My understanding is that the restaurant in this poem is not the Wayside Inn or any other
individual Irani restaurant but a composite of several that Kolatkar frequented. What he’s after
here, at any rate, is not the recording of a particular space but the evocation of a particular
mood and subject position: that of the loafer (if you want to be fancy and French you could say
the flaneur). The loafer who is both observing and being observed in this poem does not eat or
drink anything—is the glass of water his? nobody is eating the decomposing cake. He
observes the scene and the poem observes him. The rhyme scheme is maintained (abab cdcd
and so on) but the lines are of variable length, the enjambment taking us from one image and
thought into another. The rhyme offers an order that never quite becomes available—images
proliferate but meaning eludes us.
The mood, however, does not. This is not an easy poem but—at the risk of lapsing into banality
—it evokes the ineffable lassitude, the rich solitude available uniquely in spaces as public as
restaurants and cafes, particularly ones like Irani restaurants that seem not to be interested
in the passing of capitalistic time—though, of course, they have mostly been consumed by it.
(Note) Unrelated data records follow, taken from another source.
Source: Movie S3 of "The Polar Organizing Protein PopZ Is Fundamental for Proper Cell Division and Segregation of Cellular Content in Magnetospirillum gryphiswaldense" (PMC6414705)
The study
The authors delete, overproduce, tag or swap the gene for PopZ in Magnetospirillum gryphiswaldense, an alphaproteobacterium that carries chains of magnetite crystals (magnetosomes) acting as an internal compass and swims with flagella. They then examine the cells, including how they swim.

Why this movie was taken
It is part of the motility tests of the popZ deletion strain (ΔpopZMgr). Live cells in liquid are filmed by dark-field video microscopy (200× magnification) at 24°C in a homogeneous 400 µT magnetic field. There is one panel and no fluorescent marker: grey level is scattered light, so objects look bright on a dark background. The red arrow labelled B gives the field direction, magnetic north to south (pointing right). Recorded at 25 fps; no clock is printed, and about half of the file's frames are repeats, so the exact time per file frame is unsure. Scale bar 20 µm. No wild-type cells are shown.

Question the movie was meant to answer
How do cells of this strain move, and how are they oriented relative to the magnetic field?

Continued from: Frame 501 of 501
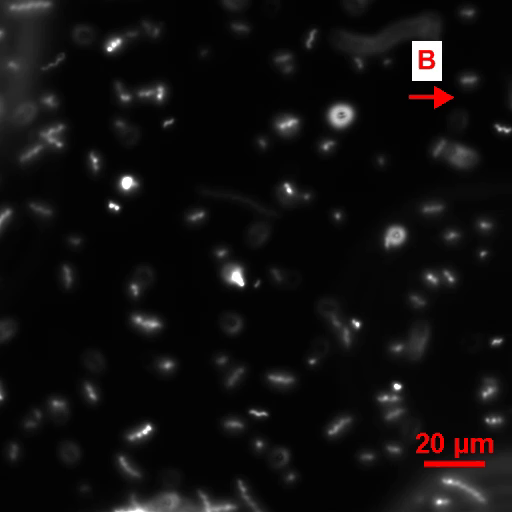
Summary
*M. gryphiswaldense* swims by rotating polar flagella, while its magnetite chain should turn the body passively parallel to B. In these ΔpopZ cells thrust works, but alignment is loose and varies between cells. Times are frame numbers; if successive frames are 1/25 s apart, the fastest cells swim near 50 µm/s.

From frames 1 to 33, cells of about 4–16 µm include swimmers, drifting cells and many that seem stuck. The longest spirillum slides against B until about frame 250, rolling once every seven frames or so. A 14 µm spirillum does the same, near axial and rolling faster, from about 130 to 425. Short cells swim faster, with B, against it and across it, some for more than 100 µm. One covers about 120 µm nearly parallel to B (225–294), another about 115 µm mostly at 60–90° to it (168–258). A slow drift against B carries loose cells up to about 50 µm overall, so it inflates upfield travel but cannot explain crosswise or downfield swimming. A long spirillum drifts mostly 24–38° off B and finally tips out of plane (about 340–467). Several swimmers arc or loop (89–126, 301–335, 363–389, 417–501).

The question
The movie answers partly. Many cells swim by flagella, about equally with and against B (36 and 31 fast track segments); others drift, rock or are fixed. Headings are biased toward the field axis, but weakly: about half of the fast swimming distance lies within 30° of it, where random headings would give a third, and about a fifth lies beyond 60°. Alignment is therefore incomplete, not absent. Track segments can repeat a cell, so these figures are approximate. Even an axial run need not mean a strong moment: one cell swam over 80 µm antiparallel (241–301), then curved off across B. Turns were smooth, and no clear flagellar reversal was found. Wild-type MSR-1 does reverse (PMC4077765), but under other conditions. Reported average wild-type moments (PMC5472611) give an energy of roughly 25–100 times thermal at 400 µT, so heat alone should not misalign a normal cell. Stuck cells cannot be counted as unaligned. Without wild type, zero-field or field-reversal footage, neither magnetic strength nor the effect of losing PopZ can be judged.

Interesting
1. Long cells without obvious constrictions swim steadily (1–425). Division is probably delayed: in the paper's Movie S1, ΔpopZ cells grow into filaments several times longer than wild type. A separate 2–3 µm body drifts through and crosses a beaded cell (118–335); it was not shed there, and calling it a minicell is a guess. Membrane and DNA staining with FtsZ imaging would test it.

2. Neighbouring cells differ in alignment; some wander through the axis (115–137, 173–191) and some circle, one completing at least a full turn (445–501). A full circle requires another torque to exceed the magnetic one, so moments may be weak, perhaps from short or split chains, or surface turning may be strong. Moderately sure of the variation, unsure of its cause. Tracking away from surfaces at several field strengths, with field reversal, then electron microscopy of chains, would separate these.

3. One short cell rocks back and forth from about frame 130 to the end, often tipping end-on, yet wanders only slowly. It may have one working flagellum, two opposed ones, or loose attachment. Low certainty. Flagellar staining with high-speed imaging, plus a paralysed-motor mutant, would test this.

You can find this poem and all of Kolatkar’s English language poetry—as well as some of his
translations from Marathi—in the excellent Arun Kolatkar: Collected Poems in English, edited by
his friend Arvind Krishna Mehrotra. (The image on the cover of is a photograph of Kolatkar at
the Wayside Inn.) The publisher is Bloodaxe, who also published Dharker’s I Speak for the Devil.
The only other extant publication of Kolatkar’s poetry that I know of is an edition of Jejuri, his
most famous work, brought out by the New York Review of Books in 2005 (a scant 30 years
after its original publication). You could buy that but you’re much better off getting a used
copy of the Collected Poems off Alibris. It’s got all of Jejuri in it and a lot else besides.
One bit of literary trivia in closing: the character of Bhupen Gandhi, a minor but important
character in Salman Rushdie’s The Satanic Verses is modeled on Kolatkar.